修改 _config.butterfly.yaml ( 擇一即可 ):

#Inject 部分可以新增 meta 資料到 <head></head> 中

_config.butterfly.yaml

inject:
  head:
    # Google Search Console 驗證網站所有權，使用 HTML 標記
    - <meta name="google-site-verification" content="E89DAusjlVZxxxxx" />

後來發現 #Verification 區塊可以直接加入 content id 更方便

_config.butterfly.yaml

# Verification (站長驗證)
site_verification:
  - name: google-site-verification
    content: E89DAusjlVZxxxxx

成功畫面

後台新增 sitemap

到 Google Search Console 填入 sitemap.xml 即可，因為 path 是放在第一層。之後 sitemap 若有更新，google 爬蟲也會自動更新。

新增 favicon.ico

做完上述步驟後，等了一個月沒什麼反應，只發現 Google Search Console 顯示已找到，目前尚未建立索引，後來發現在設定 > 檢索統計資料可以查看錯誤。除了之前 robots.txt 沒新增之外，後續遇到的錯誤是: google 爬蟲找不到 favicon.ico。

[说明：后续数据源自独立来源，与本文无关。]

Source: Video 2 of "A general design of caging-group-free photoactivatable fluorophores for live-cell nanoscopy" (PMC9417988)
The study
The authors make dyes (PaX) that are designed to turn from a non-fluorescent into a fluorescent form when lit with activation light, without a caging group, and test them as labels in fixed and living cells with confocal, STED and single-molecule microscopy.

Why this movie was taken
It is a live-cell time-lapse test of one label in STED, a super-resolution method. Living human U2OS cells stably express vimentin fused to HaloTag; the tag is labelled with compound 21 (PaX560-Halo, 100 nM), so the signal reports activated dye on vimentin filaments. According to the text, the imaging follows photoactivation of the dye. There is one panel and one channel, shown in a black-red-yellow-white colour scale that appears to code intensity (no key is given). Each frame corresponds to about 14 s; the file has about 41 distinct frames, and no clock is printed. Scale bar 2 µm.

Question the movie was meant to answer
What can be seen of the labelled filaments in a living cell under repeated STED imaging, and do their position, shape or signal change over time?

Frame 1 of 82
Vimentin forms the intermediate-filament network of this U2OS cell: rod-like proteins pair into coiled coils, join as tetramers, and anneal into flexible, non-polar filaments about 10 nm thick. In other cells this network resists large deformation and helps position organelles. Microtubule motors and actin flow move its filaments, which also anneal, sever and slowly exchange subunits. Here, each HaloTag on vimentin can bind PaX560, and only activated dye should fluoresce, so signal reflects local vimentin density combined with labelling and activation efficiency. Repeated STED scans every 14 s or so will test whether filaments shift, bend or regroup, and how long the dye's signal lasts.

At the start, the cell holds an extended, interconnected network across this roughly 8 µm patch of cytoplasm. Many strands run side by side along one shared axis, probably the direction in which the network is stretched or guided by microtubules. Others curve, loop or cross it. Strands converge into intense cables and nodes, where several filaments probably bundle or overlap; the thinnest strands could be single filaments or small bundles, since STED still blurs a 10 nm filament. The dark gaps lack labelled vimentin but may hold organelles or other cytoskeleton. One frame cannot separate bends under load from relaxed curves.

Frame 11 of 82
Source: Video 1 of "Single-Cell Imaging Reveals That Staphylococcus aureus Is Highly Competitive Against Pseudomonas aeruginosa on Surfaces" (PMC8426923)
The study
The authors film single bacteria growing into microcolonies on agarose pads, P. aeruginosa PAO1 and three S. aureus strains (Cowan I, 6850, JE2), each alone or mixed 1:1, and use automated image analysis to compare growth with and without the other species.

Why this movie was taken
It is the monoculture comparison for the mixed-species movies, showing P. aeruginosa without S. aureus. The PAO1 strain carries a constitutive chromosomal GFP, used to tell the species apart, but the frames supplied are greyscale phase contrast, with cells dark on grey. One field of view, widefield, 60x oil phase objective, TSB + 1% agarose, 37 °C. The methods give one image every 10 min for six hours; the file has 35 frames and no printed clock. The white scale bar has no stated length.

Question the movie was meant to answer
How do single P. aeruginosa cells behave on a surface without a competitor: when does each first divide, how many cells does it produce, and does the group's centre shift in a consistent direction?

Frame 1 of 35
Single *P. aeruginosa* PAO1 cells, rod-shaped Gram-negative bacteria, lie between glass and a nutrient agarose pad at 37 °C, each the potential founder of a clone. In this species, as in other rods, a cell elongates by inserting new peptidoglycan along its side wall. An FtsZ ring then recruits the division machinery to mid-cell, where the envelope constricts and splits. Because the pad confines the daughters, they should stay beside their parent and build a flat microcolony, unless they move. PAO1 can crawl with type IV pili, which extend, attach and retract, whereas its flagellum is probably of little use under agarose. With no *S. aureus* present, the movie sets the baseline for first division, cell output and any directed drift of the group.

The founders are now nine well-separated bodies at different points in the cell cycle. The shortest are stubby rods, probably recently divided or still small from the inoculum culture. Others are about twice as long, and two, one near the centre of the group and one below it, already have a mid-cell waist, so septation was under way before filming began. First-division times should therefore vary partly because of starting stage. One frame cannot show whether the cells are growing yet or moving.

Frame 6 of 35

在 source 資料夾底下加入 favicon.ico，跟 robots.txt 同一層
_config.butterfly.yml 在 #Inject 部分加入 <link rel="icon" href="/favicon.ico" type="image/x-icon">

_config.butterfly.yml

# Inject
inject:
  head:
    # Add favicon.ico
    - <link rel="icon" href="/favicon.ico" type="image/x-icon">

等待 3-4 天，google 就通知我，我的網頁可以順利被收錄了。

檢驗方式很簡單，就是在瀏覽器搜尋 site:<網站網域>，有搜出網站內容，就代表成功。